Towards commercial breakthrough for Northern Sea Route
The Northern Sea Route will see another record season in 2013. (Photo: Atomflot)(Photo: Atomflot)
Shipping through the melting Arctic looks to be increasing fivefold this summer compared to 2012. 270 vessels have so far received permits to sail along the Northern Sea Route which connects East Asia to Europe via the waters off of Russia’s northern coast.
During the last couple of years there has been a tenfold increase in the number of vessels using the route, which shaves ten days off the time to sail between Rotterdam and Kobe, Japan compared to going through the Suez Canal. In 2012 46 vessels sailed the whole route, compared to 34 in 2011 and only four in 2010.
The NSR administration has received 391 applications to sail the route. 52 refusals have been given, the administration’s web site reads. Not all the vessels will be sailing the whole route between Europe and Asia, as also vessels operating on the western part of the route from Dudinka or Pevek to Murmansk are on the list over permits.
The sailing season started in the end of June with tankers leaving Murmansk for settlements along the coast.

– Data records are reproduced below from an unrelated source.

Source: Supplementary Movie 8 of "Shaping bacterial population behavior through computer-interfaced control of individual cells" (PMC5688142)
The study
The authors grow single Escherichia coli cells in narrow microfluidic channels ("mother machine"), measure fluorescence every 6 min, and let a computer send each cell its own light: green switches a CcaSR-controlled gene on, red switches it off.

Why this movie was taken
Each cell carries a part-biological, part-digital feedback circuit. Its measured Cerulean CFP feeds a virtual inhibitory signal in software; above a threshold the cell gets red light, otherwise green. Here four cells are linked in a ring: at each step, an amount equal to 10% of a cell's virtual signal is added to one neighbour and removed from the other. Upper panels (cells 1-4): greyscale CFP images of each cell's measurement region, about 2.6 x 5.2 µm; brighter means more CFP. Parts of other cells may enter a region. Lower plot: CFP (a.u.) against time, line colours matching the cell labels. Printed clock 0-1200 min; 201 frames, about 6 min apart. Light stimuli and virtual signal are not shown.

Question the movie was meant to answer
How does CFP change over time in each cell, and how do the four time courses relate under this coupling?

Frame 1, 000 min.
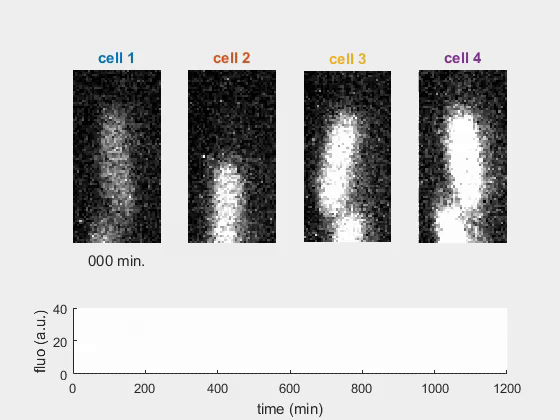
Each of these E. coli cells is half of a feedback loop. In the CcaSR system, known from other work, green light drives the sensor kinase CcaS to phosphorylate CcaR, which then activates the target promoter; red light reverses this (PMC8256508). Here the output is Cerulean CFP. Software converts each cell's CFP into a virtual inhibitor, and once that passes threshold the cell receives red light. CFP must be transcribed, translated and matured before it is seen, and, being a generally stable protein, it probably disappears mainly by dilution as the cell grows and divides. Repression therefore acts late and clears slowly, the ingredients of an oscillator. The ring is two-handed: each cell's inhibitor raises that of one neighbour, pushing it toward red light, and lowers that of the other, favouring green. The experiment asks whether four physically separate cells come to pulse in an ordered relation.

At the start the cells hold very different CFP stores: cell 1 is dim, cell 2 intermediate, and cells 3 and 4 bright, although display saturation prevents a firm ranking of those two. Adjacent cells entering the regions of 3 and 4 are also bright, consistent with inherited CFP or shared light history. The plot is still empty, so one snapshot cannot show whether any cell is making CFP or diluting it.

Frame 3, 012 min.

The first vessel to sail in transit between Europe and Asia was the bulk carrier “Nordic Orion”, carrying 66.000 tons of iron ore concentrate to a port in China, Rosatomflot’s web site reads.
The total cargo transported on the NSR last year was 1 261 545 tons – a 53 percent increase from 2011, when 820 789 tons was shipped on the route. According to conservative estimates the amount will grow to 1,5 million tons in 2013.
The amount of cargo transported through the NSR is expected to increase considerably within the next decade. “A figure around 10 million tons is absolutely normal, it may even be more”, said Prime Minister Dmitry Medvedev during the Barents Summit in Kirkenes in the beginning of June.